Third-party risk management practices to protect the hotel industry: It’s extremely important for the hotel industry to protect guest data, but often APIs and third-party property management systems are neglected. This leaves the hospitality industry open to cyberattacks. Hotels should regularly perform security audits on third parties and continuously monitor for new vulnerabilities. Before beginning third-party relationships, hotels should vet third parties and examine security policies, reputation, and compliance documentation. Assessing third-party incident response plans is also a good practice to ensure everyone is prepared if an incident occurs. 

Colorado finalizes the first U.S. AI law: Colorado has enacted the first artificial intelligence (AI) legislation in the U.S. It's set to take effect in February 2026. The applies to anyone conducting business in Colorado that either deploys or develops high-risk AI systems. High risk is defined as any AI system that makes or is a substantial factor in consequential decisions. AI deployers or third parties will have to complete impact assessments on high-risk AI systems and risk management policies are required. 

Organizations should patch an actively exploited Linux vulnerability: The U.S. Cybersecurity and Infrastructure Security Agency (CISA) is urging organizations to patch a vulnerability impacting the Linux kernel. CISA added the vulnerability to its Known Exploited Vulnerabilities catalog, as there’s evidence of active exploitation. The vulnerability was addressed in January, so it’s crucial for organizations to apply the patches. 

SEC is investigating foreign third-party relationships: The Securities and Exchange Commission (SEC) has started poking into third-party relationships technology organizations have, especially third parties in countries with high corruption risk. It’s important for technology organizations to have the answers prepared if the SEC begins to ask questions. Organizations should be able to show evidence of due diligence and contract management. Contracts should include a right to audit so your organization can continuously monitor risks and ensure compliance with the Foreign Corrupt Practices Act (FCPA). Keeping records and documentation is crucial to providing evidence to the SEC and there should be evidence of training for third parties on anti-corruption. 

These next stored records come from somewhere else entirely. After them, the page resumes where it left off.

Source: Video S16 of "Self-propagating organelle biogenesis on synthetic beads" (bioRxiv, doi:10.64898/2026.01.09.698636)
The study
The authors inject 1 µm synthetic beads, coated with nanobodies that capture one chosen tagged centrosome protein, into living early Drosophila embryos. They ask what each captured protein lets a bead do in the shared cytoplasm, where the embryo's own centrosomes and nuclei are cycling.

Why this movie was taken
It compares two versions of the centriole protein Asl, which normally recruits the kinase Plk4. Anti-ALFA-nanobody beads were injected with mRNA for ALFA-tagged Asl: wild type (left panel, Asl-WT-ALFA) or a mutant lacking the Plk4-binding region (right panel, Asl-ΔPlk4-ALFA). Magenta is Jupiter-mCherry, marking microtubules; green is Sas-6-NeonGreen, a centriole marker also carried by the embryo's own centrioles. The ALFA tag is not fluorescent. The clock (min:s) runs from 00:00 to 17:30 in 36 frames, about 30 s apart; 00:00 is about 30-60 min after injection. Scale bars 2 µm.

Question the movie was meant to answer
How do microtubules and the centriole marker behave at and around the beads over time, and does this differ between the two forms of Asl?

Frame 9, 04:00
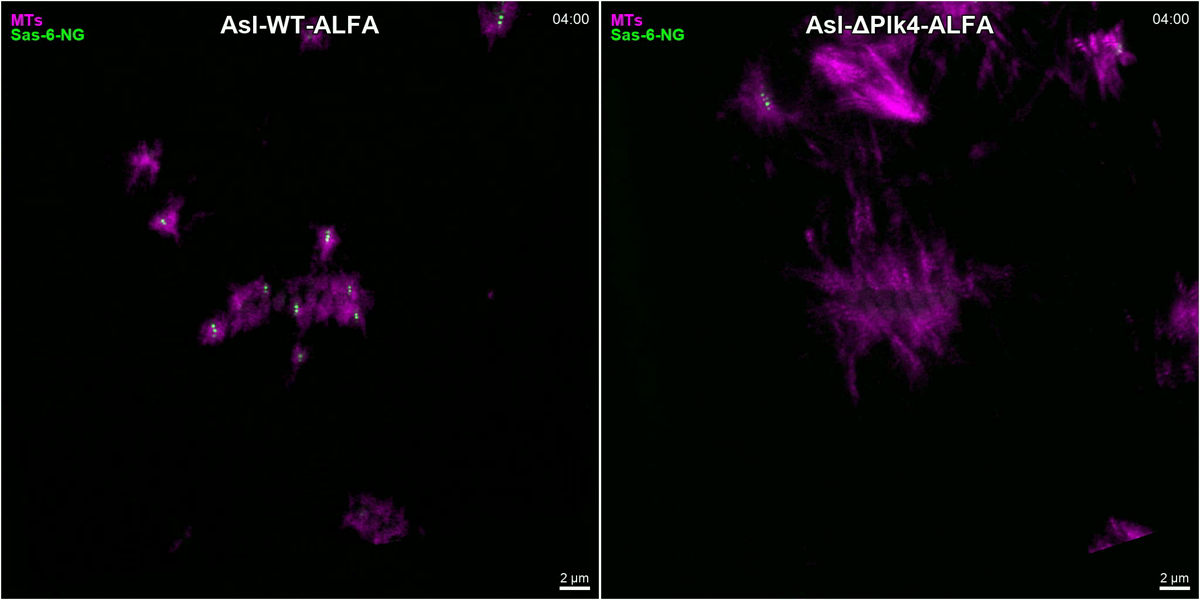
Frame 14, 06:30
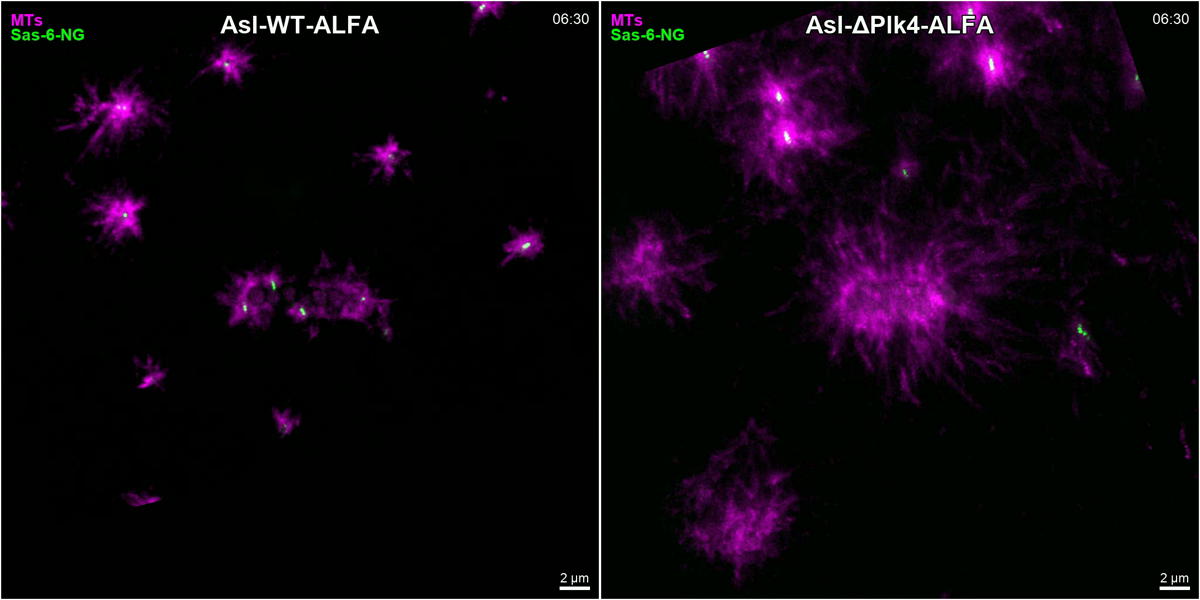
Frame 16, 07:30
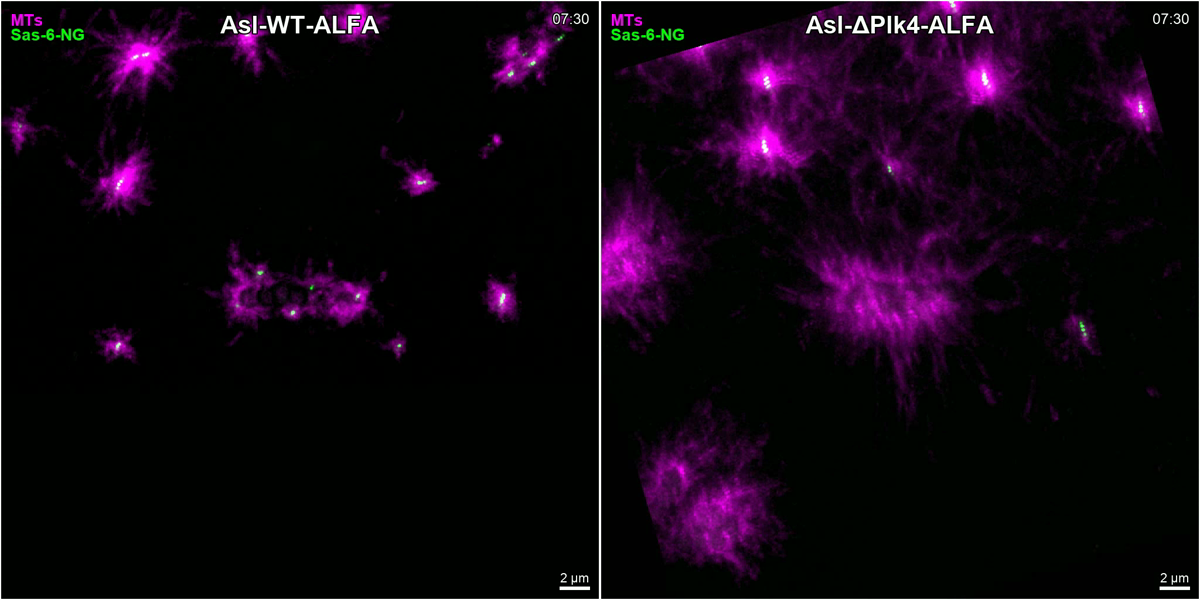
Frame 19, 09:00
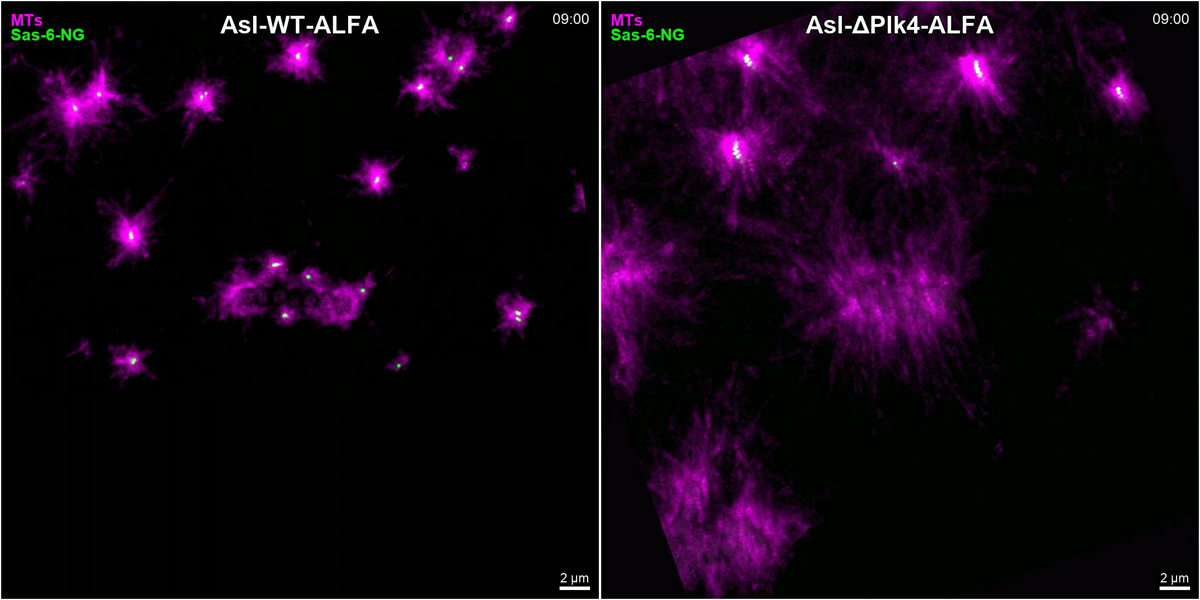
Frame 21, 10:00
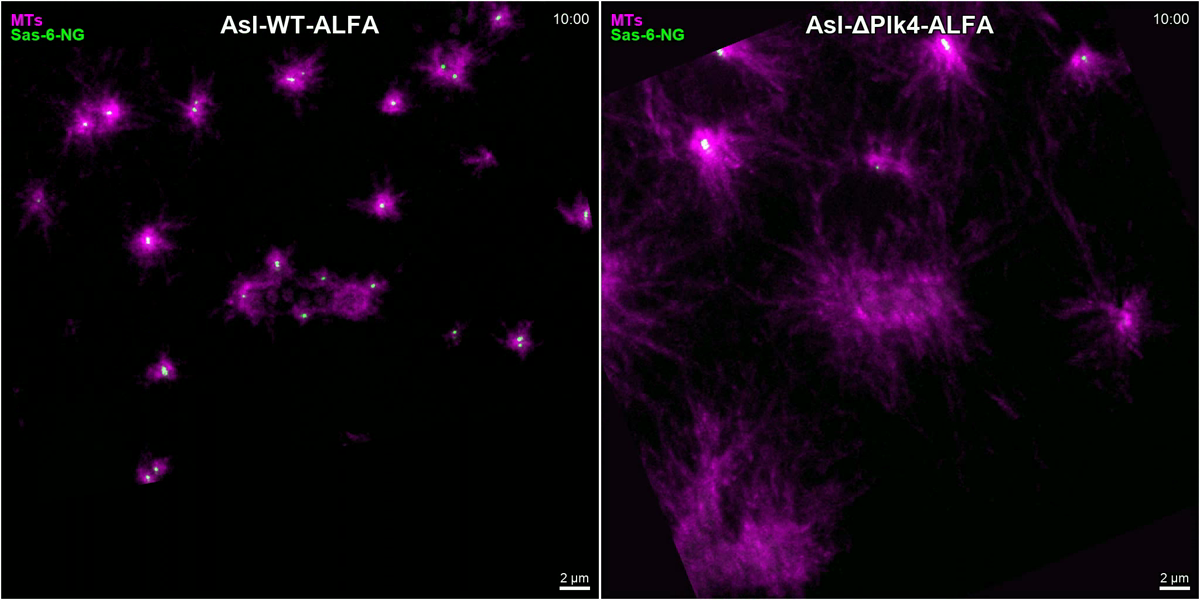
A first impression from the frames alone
Sas-6 bodies leave beads in two bursts that coincide with microtubule regrowth. Seen: one body separates at 04:00-05:00, another leaves the opposite end by 07:30, and three more probably leave at 15:30-17:30. No clear release occurs between, although foci remain attached with tufts. Asters and, in the other embryo, spindles suggest both windows follow mitosis. Known: centriole pairs disengage around mitotic exit. Inference: release could be a disengagement-like, cell-cycle-licensed step, with the bead acting as mother, or simple pulling and pushing by growing asters. Five events in one row are few, and the stage of this embryo is inferred.

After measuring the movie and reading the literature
Centrosome-like particles leave beads after mitosis
In this movie a clump of Asl-coated beads sheds new centrosome-like particles in two windows about 11 minutes apart, probably following mitosis, but only some of the other bead clumps checked show such bursts, and the authors already describe shedding after mitosis.

Two tests that the claim needs cannot be done here. The wild-type embryo shows no spindle, so its cycle stage is inferred, and nothing in these movies blocks separase, Polo, motors or microtubules. A third test, whether other Asl clumps also release in bursts, came out mixed.

The departures themselves are real. All five reported bodies can be followed off the one clump: two at 03:30-06:00 and three at 15:30-17:30, though automatic linking completes only two or three. Two bodies already off the row also move out in the first window. The gap is not entirely quiet: one body lifts about 1.9 µm and settles back. Microtubule regrowth is seen in the free asters, not in the row's own halo, which stays flat in the first window and is motion-smeared in the second. The mutant row has no foci in 36 of 36 frames.

Video S4 supplies the cycle phase, but on Sas-6/Ana2 beads. Three of four beads gain particles 1.5-3 min after telophase; in the next cycle two of four clearly do, up to 6 min after it. Release there follows mitosis and extends into interphase.

On Asl beads, one of four clumps tested is significantly periodic: in Video S20's SG-Asl panel ten exits fall at 04:00-09:00, none in the next 41 focus-minutes, then four or five (P about 0.001 or less). A simple largest-gap test is weaker (P=0.03-0.10). The Plk4 panel agrees with only two to four events. The Sas-4 panel (P=0.60-0.89) and the PCM-less beads of S18 (P=0.21-0.28) are not clustered. SG-Asl becomes visible just before departure, so it exaggerates bursts.

I therefore favour cycle-phased release as a tendency, with no strict gate. Disengagement and mechanical displacement by asters are both untested. S18 shows that bead PCM is not required, and explant work finds aster repulsion weak below 3 µm, which mildly disfavours pushing at the surface; the particles' own asters remain possible.

The paper already holds the core: Figure 3B reports separation after mitosis, Figure S7 counts CLiPs at the end of a cycle, and the S20 legend draws the comparison with disengagement. Asl loading at separation of real centrioles was published in 2014. What remains is release times for a handful of Asl clumps, and they disagree. The result is real in this clump and largely ordinary.

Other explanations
A. Mechanical: regrowing asters push or pull off particles already loose (about 40% as main cause). For: bodies perched 2-3 µm off also run outward in window 1; the upper-left body hovers before leaving in window 2; aster repulsion occurs in fly explants, although the same paper finds it inefficient, even weakly attractive, below 3 µm (PMC10911390), which counts against it at the bead surface. Against: row halo does not grow in window 1; S18 beads without Spd-2 still shed (6-9 tracked exits), so bead PCM is not required, though particles carry their own.
B. No fixed phase on Asl beads; S16 bursts by chance from few events (about 25%). For: S20 Sas-4 and S18 mutant are unclustered. Against: S20 SG-Asl and S4.
C. Changes of depth or focus (about 10%): foci fade at 06:30-07:00; outward tracks start at the row edge, which argues against.
D. Sample movement and realignment make window 2 (about 10%): smear at 14:30-15:00 and padding; but three bodies move in different directions relative to the row for 2 min afterwards.

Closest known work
Nearest: the source preprint 10.64898/2026.01.09.698636 (opened). Same: post-mitotic separation from Sas-6/Ana2 beads, CLiPs counted per cycle, SG-Asl loading compared with disengagement. Left as new: only release times for individual Asl clumps, and these disagree among clumps.
Nearest independent paper: PMC4046630 (opened): Asl loads on new fly centrioles as they separate from mothers at end of mitosis, and disengagement licenses reduplication. Same step at real centrioles; no beads.
PMC10911390 (opened): aster repulsion in fly explants, weak below 3 µm; bears on the mechanical rival.
Not opened (abstracts in search results): PMC4682042, PLK1/separase cleavage of pericentrin at mitotic exit; PMC7327525, Plk4 oscillation; PMC9210305, centrosome separation kinetics. The Aich and Gönczy manuscript cited by the source was not found.

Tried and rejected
My earlier reading that S18 PCM-less beads shed in clusters: withdrawn after tracking. Automatic puncta count round S4 beads: background peaks, discarded; replaced by strips of individual beads, where rows 4-7 were dropped because row 4 duplicates bead 3 and 5-7 are annotation arrowheads. Free doublets as an internal clock: split by motion, not used. WT row halo as evidence of regrowth: failed in window 1, motion-contaminated in window 2. S17: exit tracker gave 1-3 WT exits (02:00-03:00, about 10:30, 23:00) but also 1-3 false green exits in the ΔPlk4 panel, so it has no discriminating power there. S20 px/µm is approximate (about 18.5). Staging the WT embryo from the other embryo's spindles: rejected.

Credit union is impacted in third-party data breach: Truliant Federal Credit Union reported a third-party data breach from one of its previous vendors. A cyberattack on the former vendor compromised Truliant files from 2012. It’s unclear how many people were impacted, but the data included names, account numbers, and Social Security numbers. 

Securing the supply chain against cyberattacks: Supply chain cyberattacks have increased and it’s important for organizations to be able to defend against third-party threats. Ultimately, organizations take the responsibility for the data breach, even if it originated with a third party. Often, cyberattacks are social engineering, so it’s important to ensure third parties have training practices in place and track the performance of the third party’s training. Cybersecurity threats need to be consistently monitored, so organizations should ensure third parties have vulnerability management practices in place. 

Healthcare industry is falling behind in cybersecurity protection: Although many industries are facing the increased threat in cybersecurity, experts say the healthcare industry has fallen behind in protecting its systems. This includes unpatched software vulnerabilities and system failures to defend against attacks. The healthcare industry is also becoming more connected, relying on more third parties and vendors, which has increased the attack surface. Experts pointed to the need for a third-party risk management program that is continuously evolving and adapting to new risks. 

Bank ordered to create third-party risk management program: Comerica Bank must create a third-party risk management program, per an enforcement agreement with the Office of the Comptroller of the Currency (OCC). The program must have an internal audit program and internal controls. The board of directors will be responsible for ensuring the agreement is followed.